### Work required
Search the listing below for the string "periphery", then copy every line it appears in.

### The data
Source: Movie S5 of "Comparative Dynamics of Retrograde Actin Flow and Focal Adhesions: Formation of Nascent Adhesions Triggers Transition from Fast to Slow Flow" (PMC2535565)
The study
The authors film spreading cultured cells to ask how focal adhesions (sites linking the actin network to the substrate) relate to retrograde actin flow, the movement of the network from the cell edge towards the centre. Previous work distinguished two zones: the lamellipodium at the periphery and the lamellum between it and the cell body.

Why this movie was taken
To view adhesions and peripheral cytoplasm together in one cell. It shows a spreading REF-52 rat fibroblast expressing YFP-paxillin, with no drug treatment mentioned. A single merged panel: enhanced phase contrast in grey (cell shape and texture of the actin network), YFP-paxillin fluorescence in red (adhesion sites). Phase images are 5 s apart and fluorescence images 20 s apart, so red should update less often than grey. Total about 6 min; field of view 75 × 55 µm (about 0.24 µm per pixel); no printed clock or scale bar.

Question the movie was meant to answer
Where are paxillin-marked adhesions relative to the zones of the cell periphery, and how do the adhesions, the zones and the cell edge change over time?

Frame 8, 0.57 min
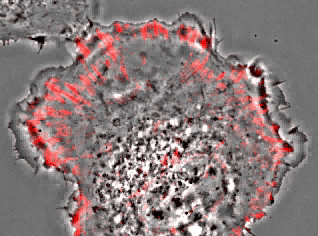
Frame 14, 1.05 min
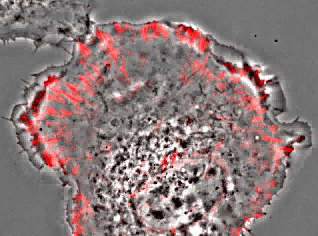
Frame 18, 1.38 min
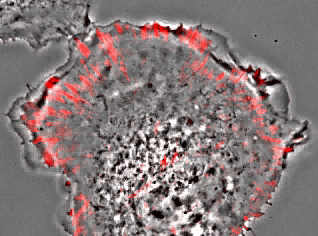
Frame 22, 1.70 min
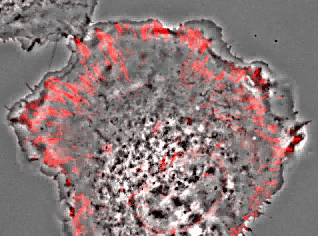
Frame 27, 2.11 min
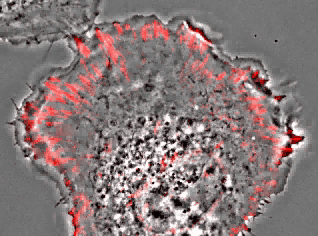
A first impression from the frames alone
A small phase-bright dot drifts steadily inward past stationary adhesions, a possible natural tracer of lamellum flow. Seen: a compact bright dot becomes distinct at about 0.5 min and moves almost straight inward, roughly 2.5-3 µm by 4.4 min. That is about 0.7 µm/min, estimated from the close-ups. Nearby paxillin streaks and a perinuclear paxillin streak hardly shift, so stage drift is unlikely. A second, fainter dot nearer the lower right flank also moves inward by about 1 µm between 3.8 and 5 min, then nearly stops. Known: lamellum actin moves slowly rearward. Inference: the dots may be vesicles caught in that network, so a flow estimate could be extracted although the notes treated flow as unmeasured.

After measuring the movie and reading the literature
Bright bodies drift inward at differing speeds
Four small bright bodies, possibly vesicles, move inward in one spreading fibroblast; two end near the slow flow speed the authors already measured, but the other two outran the material beside them, so such bodies cannot be trusted as flow markers on their own.

A fibroblast spreading on glass pulls its actin network slowly inward past nearly fixed adhesions. The first reader noticed a bright dot drifting inward and suggested it as a natural marker of that flow. What such a claim needs - an actin or membrane label, or blebbistatin on the same bodies - is absent from this movie, so identity and mechanism remain untested.

The dot is real. I followed it through frames 7-59 as one object. It moves 3.0 µm almost straight inward by frame 55, averaging 0.64 µm/min. Debris on the glass drifts at most 0.014 µm/min, and nearby paxillin shifts at most 0.6 pixel along the dot's path while the dot moves 13. But the motion is not steady: it begins at 1.7 µm/min beside the adhesion row and slows within about a minute to 0.4-0.6. The second dot goes from 1.55 to 0.67 to 0.50 µm/min; it slows rather than nearly stopping.

Is it a flow marker? Only for the first dot did I measure texture alongside. Early, the dot is about twice as fast. Later, the agreement is loose: about 0.5-0.6 against 0.2 µm/min in frames 30-44, then 0.4 against 0.6-0.7 in frames 44-58. The texture method underestimates fast motion, so these ratios are approximate.

Two more bodies argue against general use. A larger one appears as a ring under the edge, condenses, and moves at about 2.3 µm/min before nearly halting, while neighbouring texture moves at 0.25-0.9. In S6, apparently an enlargement of the same cell, another moves at 1.23 µm/min overall while nearby texture stays around 0.5-0.65. Both tracks contain jumps where the ring changes shape. So 2 of 4 bodies, all in one cell, outran their surroundings, and 2 of 4 ended near the known slow speed. I saw no comparable bright dot in four other movies, sampled sparsely.

The likeliest explanation is ordinary: vesicles taken in near the ruffling edge, the first dot perhaps carried later by the slow network. Motor transport remains a serious rival.

The premise that flow was unmeasured is wrong. Fig. 2A shows what is evidently this cell, with slow flow at 0.5 and adhesion sliding at 0.15 µm/min. The bodies are visible in that still but unmentioned in the text I read and searched. Inward passage of new macropinosomes through peripheral actin is already described (PMC8590015). What is left is a small caution about using individual bright bodies as flow markers. Low interest.

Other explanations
1. Motor-driven transport throughout, with chance agreement to flow speed: about 0.25. For: the large body's 2.3 µm/min and near-stop, the variable S6 speed, and dot 1 not following texture changes after frame 30. Against, dot 1 only: smooth straight track without clear runs or reversals above noise; 5 s sampling cannot exclude slow motors.
2. All bodies are faithful tracers and flow is locally fast behind adhesions: about 0.1. For: texture near dot 1 is faster early; texture tracking underestimates fast motion. Against: 2 of 4 bodies outran neighbouring texture.
3. A body on the upper surface or debris carried by the membrane: about 0.1; the movie gives no height, and dots 1 and 2 show no ring.
4. Drift, focus or codec artefact: below 0.01.

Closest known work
PMC2535565 (source; opened in part) is the nearest: same cell, same inward flow at 0.5 µm/min past nearly fixed adhesions, by phase kymograph. Left as new: only the speeds of four individual bright bodies in one cell, two of which do not match adjacent texture.
PMC8590015 (opened; only its abstract passage returned): new macropinosomes pass through peripheral actin and move towards the cell centre. Same kind of movement; no speed comparison obtained.
Abstracts only, not opened: PMC5299216 (beads on the lamellipodial surface move rearward with actin turnover); PMC7759381 (organelles in frog egg extract move inward in a burst, then mostly halt); PMC8355319 (macropinosomes form from ruffles).

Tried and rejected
Texture correlation in the granular zone (x 225-243) and at lag 10 gave low correlations or implausible sideways vectors and was not used. An automated bright-spot census returned mainly slow or static granules and neighbouring-cell texture, many at -0.5 to 0.5 µm/min with no uniform inward drift; its long tracks include dot 1 (0.58) and the large body (1.56 averaged over its stop). First speck controls used wrong positions; redone in a check. The phase-correlation value at frame 51 was treated as an aliasing failure, since specks tracked in a check do not drift. Dot 1 after frame 60 is lost in texture. Eight literature searches found no paper comparing phase-bright vesicles with lamellar flow.

### Result of this exercise
The authors film spreading cultured cells to ask how focal adhesions (sites linking the actin network to the substrate) relate to retrograde actin flow, the movement of the network from the cell edge towards the centre. Previous work distinguished two zones: the lamellipodium at the periphery and the lamellum between it and the cell body.
Where are paxillin-marked adhesions relative to the zones of the cell periphery, and how do the adhesions, the zones and the cell edge change over time?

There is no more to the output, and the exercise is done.